Ghislaine Maxwell’s lawyers to focus her defense on ‘memory, manipulation and money’

By Luc Cohen

NEW YORK (Reuters) – Ghislaine Maxwell’s attorneys will likely focus on portraying the British socialite’s accusers as untrustworthy and motivated by money when they start presenting their case in her sex abuse trial on Thursday, according to legal experts and court filings.

Prosecutors rested their case on Friday after two weeks of emotional, often explicit testimony from four women who said Maxwell recruited and groomed them for abuse by the late financier Jeffrey Epstein when the women were teenagers.

The women portrayed Maxwell as central to their abuse by Epstein, a globetrotting financier who died by suicide in 2019 in jail while awaiting trial on sex abuse charges.

Maxwell, 59, has pleaded not guilty to eight counts of sex trafficking and other crimes in federal court in New York. During cross-examinations, her lawyers tried to undermine the women’s credibility by asking about inconsistencies in their accounts and about awards they received from a fund for Epstein’s victims.

“This case is about memory, manipulation and money,” Maxwell attorney Bobbi Sternheim said in her Nov. 29 opening statement.

One of Maxwell’s expected expert witnesses is Elizabeth Loftus, a psychologist who studies how people can be manipulated into having “false memories.” She has testified in or consulted for hundreds of trials, including those of O.J. Simpson and Harvey Weinstein.

But undermining the accusers’ credibility remains an uphill battle, said Duncan Levin, managing partner at Tucker Levin PLLC.

“It’s straight out of the playbook,” Levin said. “But … it’s a heavy lift to ask jurors to discount what (the accusers)may be saying because they got money.”

The defense has said its case will last between two and four days.

CALLING MAXWELL

Given the women’s compelling testimony, the defense’s best bet may be calling Maxwell herself to testify, said Zachary Margulis-Ohnuma, principal attorney at ZMO Law PLLC.

The jury is “going to believe the gist of what the witnesses are saying,” Margulis-Ohnuma said. “The only real counter to that is (Maxwell’s) coming back and saying no, I didn’t intend that.”

Maxwell’s attorneys have not indicated whether or not they plan to call her to the stand.

Maxwell’s team also intends to call attorneys for “Jane” and “Carolyn,” two of the women who testified that they were 14 when Epstein first abused them. Jane testified under a pseudonym and Carolyn testified using only her first name.

At issue is whether Jane’s attorney, Robert Glassman, told her that cooperating with prosecutors would assist her claim with the fund, which the defense says could taint her testimony. Jane testified that she was awarded $5 million from the compensation fund established by Epstein’s estate.

Similarly, Maxwell’s attorneys said they want to question Carolyn’s attorney, Jack Scarola, about why Carolyn was “uncooperative until there was the prospect of a payout.”

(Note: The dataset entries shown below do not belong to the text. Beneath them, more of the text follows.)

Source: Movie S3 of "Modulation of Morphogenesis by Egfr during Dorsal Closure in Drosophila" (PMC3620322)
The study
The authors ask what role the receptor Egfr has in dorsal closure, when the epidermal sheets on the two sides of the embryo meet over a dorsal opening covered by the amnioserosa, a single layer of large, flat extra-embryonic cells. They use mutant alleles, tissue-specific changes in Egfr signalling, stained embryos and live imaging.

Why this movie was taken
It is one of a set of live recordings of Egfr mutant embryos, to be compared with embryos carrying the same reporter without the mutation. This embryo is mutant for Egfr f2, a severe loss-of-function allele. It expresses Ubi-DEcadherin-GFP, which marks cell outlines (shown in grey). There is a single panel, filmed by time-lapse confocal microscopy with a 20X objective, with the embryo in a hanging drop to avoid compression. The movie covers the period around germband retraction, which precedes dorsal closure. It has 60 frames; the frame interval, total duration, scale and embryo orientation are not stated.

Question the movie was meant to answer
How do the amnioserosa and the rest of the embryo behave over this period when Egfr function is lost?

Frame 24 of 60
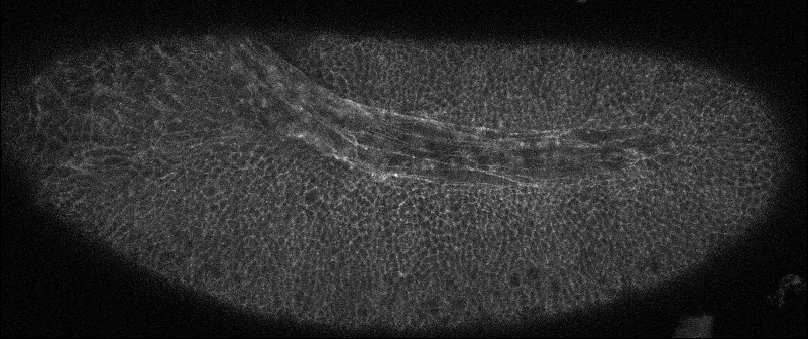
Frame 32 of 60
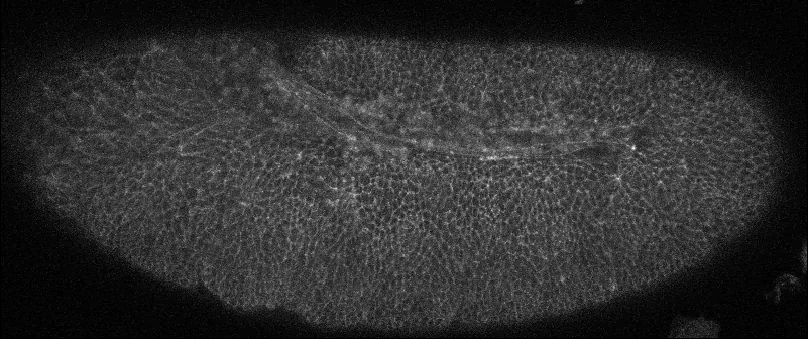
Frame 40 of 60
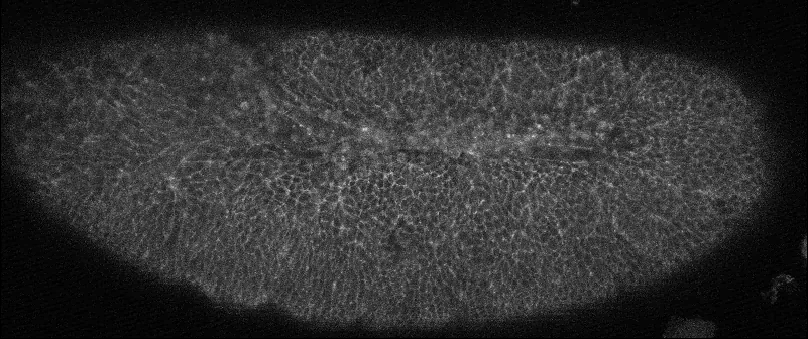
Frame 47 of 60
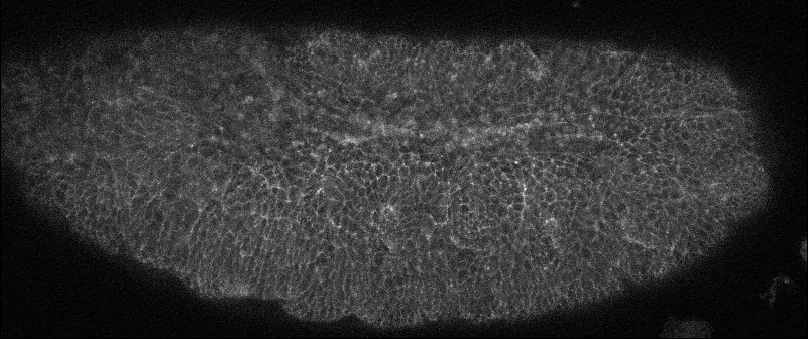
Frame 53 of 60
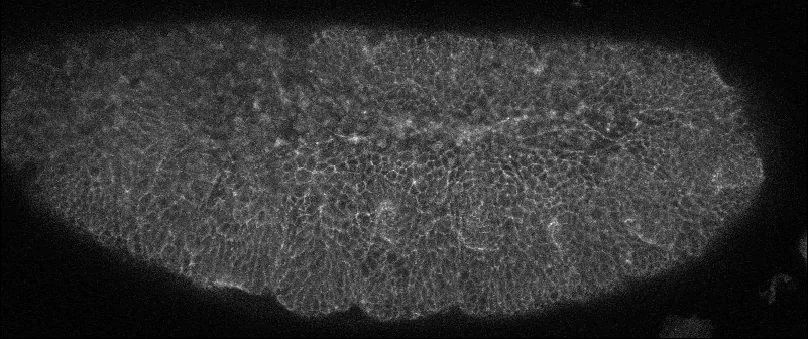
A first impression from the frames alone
Amnioserosa order is lost unevenly, anterior and dorsal-arm side first, with survivors at the posterior tip. Seen: anterior strips and dorsal-arm junctions are replaced by patches and haze in frames 27-34, while flank-side strands last to about 36 and a few long junctions near the posterior turn are still present after frame 47. Known: premature amnioserosa death and failed retraction occur in hindsight and Egfr mutants. Inference: a uniform survival defect need not produce a gradient. Local survival signals, differences in load between the anterior stretch and the turn, or loss spreading from cell to cell could produce it. Rolling and depth complicate the dorsal side most.

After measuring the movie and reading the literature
Dying amnioserosa breaks up in patches, not front-to-back
In one Egfr mutant fly embryo the thin covering tissue called the amnioserosa falls apart unevenly, with edge strands next to the folded-over body lost before inner ones in its middle stretch, but there is no front-to-back order and no other movie repeats it by measurement.

Two tests came out against the wider claim. First, the strands of this Egfr f2 embryo's amnioserosa are not lost from head to tail: density first halves at frames 26, 36, 29, 35, 33 and 27 in six segments, head to tail. Second, the order across the strip does not repeat by measurement in the only comparable mutant, Movie S4, where my edge-following did not separate strands from background. A z-stack and a death marker, which the claim also needs, do not exist here.

What is seen, in one embryo, is uneven loss. In the middle of the strip, after correcting for tissue movement, the quarter next to the dorsal arm falls from 50% to 0% of columns between frames 28 and 29. The flank quarter dips to 9% at 28, recovers to 43% at 30 and fades by 35; inner strands last to about 39. The neighbouring epidermis stays sharp, so this is unlikely to be simple defocus. Nearer the head, both edges drop between frames 23 and 28 and strands between them last to about 41. This overturns my first impression there, from uncorrected positions, that the head side goes first. A few smooth flat cells near the posterior turn are visible to frame 60, but a size measure separates them at frame 60 and not at 40, 44, 48 or 52.

Imaging contributes. The flank half lost its strands in frames 20-23 and regained them at 24, with the tissue jumping 13-15 px. The anterior losses fall in this window.

By eye, S4 shows the opposite side order: the head-facing side is replaced by rounded cells by about frame 17 and a germband-side strand persists to about 27-29. Wild-type S2 keeps a coherent sheet.

The paper reports early degradation and caspase activity, but not the order. Its one mutant caspase panel looks widespread by eye, which favours general death followed by patchy break-up. Against that, Fig. 1K shows wild-type phospho-MAPK strong in the centre of the tissue and weak at its periphery, which would fit edges failing first, though at a later stage. Cause is untested.

Leftover amnioserosa is known in hindsight mutants and uneven break-up in crumbs mutants. What is left as new is a local order in one embryo. Several mutants in z-stacks with a caspase reporter would be needed.

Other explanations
1. Imaging contribution as main cause of the apparent order (about 25%). For: lines lost at 20-23 return at 24; both anterior margins drop across that same 23-28 window; -13 to -15 px jump. Against: arm-side mid-strip loss survives registration and adjacent epidermis stays sharp.
2. Regional survival signal (about 15%). For: in wild type, Fig. 1K shows phospho-MAPK strong in the AS centre and weak at its periphery, which matches margins lost before inner strands in S3; EGFR ligands pattern survival in epidermis; flat cells at the posterior turn. Against: that stain is at dorsal closure and in wild type, S4's germband-side margin lasts longest by eye, and the mutant Apoliner panel looks widespread.
3. Mechanical or attachment failure at margins (about 5% as sole cause): fits margins first; no force data.
4. Cell-to-cell spread (about 5%): separate early losses at x 230-310, 390-470 and 630-690 (frames 26-29) do not suggest one front.
My earlier head-epidermis explanation is withdrawn for S3, as head-side-first failed there.

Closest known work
Nearest: PMC3620322 (source, passages opened): same disintegration in the same movie; only the spatial order is left as new, and that is one embryo.
PMC6945037 (passages opened), hindsight mutants, same reporter: premature AS degeneration, failed fold over the tail, corpses, strong U-shaped phenotype with a small AS remnant in 72.4% (n=58), rescued by p35 and Egfr-pathway activation. Differs: gene; no order in passages read.
PMC4718732 (passages opened), crumbs FERM-motif mutant: AS fragments during retraction; apoptotic cells detach or sit at the posterior edge of the remaining AS. Differs: adhesion defect, death noted posteriorly.
PMC6231689 (passages opened): limiting EGFR ligands pattern epidermal apoptosis, hid rises ubiquitously in EGFR mutants. Differs: epidermis.
PMC9574642 (passages opened): nothing on order. PMC3336078 not open.

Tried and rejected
Axial gradient: rejected. 'Head side first' in S3's anterior stretch: rejected on registration (against). General 'dorsal-arm side first': holds only in S3 mid-strip. Fixed y bands in a check: confounded by a -15 px jump, replaced by a check. S4 edge-following: non-discriminating. Dark-patch count for posterior survivors: separable at frame 60 but not at 40, 44, 48 or 52. Bleaching, saturation, repeated frames as sole cause: rejected. S5 as replicate: rejected. A check failed on a module.

In a Wednesday letter, prosecutors asked U.S. District Judge Alison Nathan to bar the lawyers from being called to the stand, arguing that much of their testimony would violate attorney-client privilege and would not be relevant even in instances where it did not.

Jane testified that she did not believe helping prosecutors would boost her claim. Carolyn testified that “money will not ever fix what [Maxwell] has done to me.”

The fund considered whether a claimant’s assertions matched up with any law enforcement findings, but it is a “stretch” to say that cooperating enhanced the women’s claims, said Laurie Levenson, a professor at Loyola Law School.

“There is no requirement that a victim cooperate or testify for the prosecution,” said Levenson, who reviewed the fund’s protocol at Reuters’ request.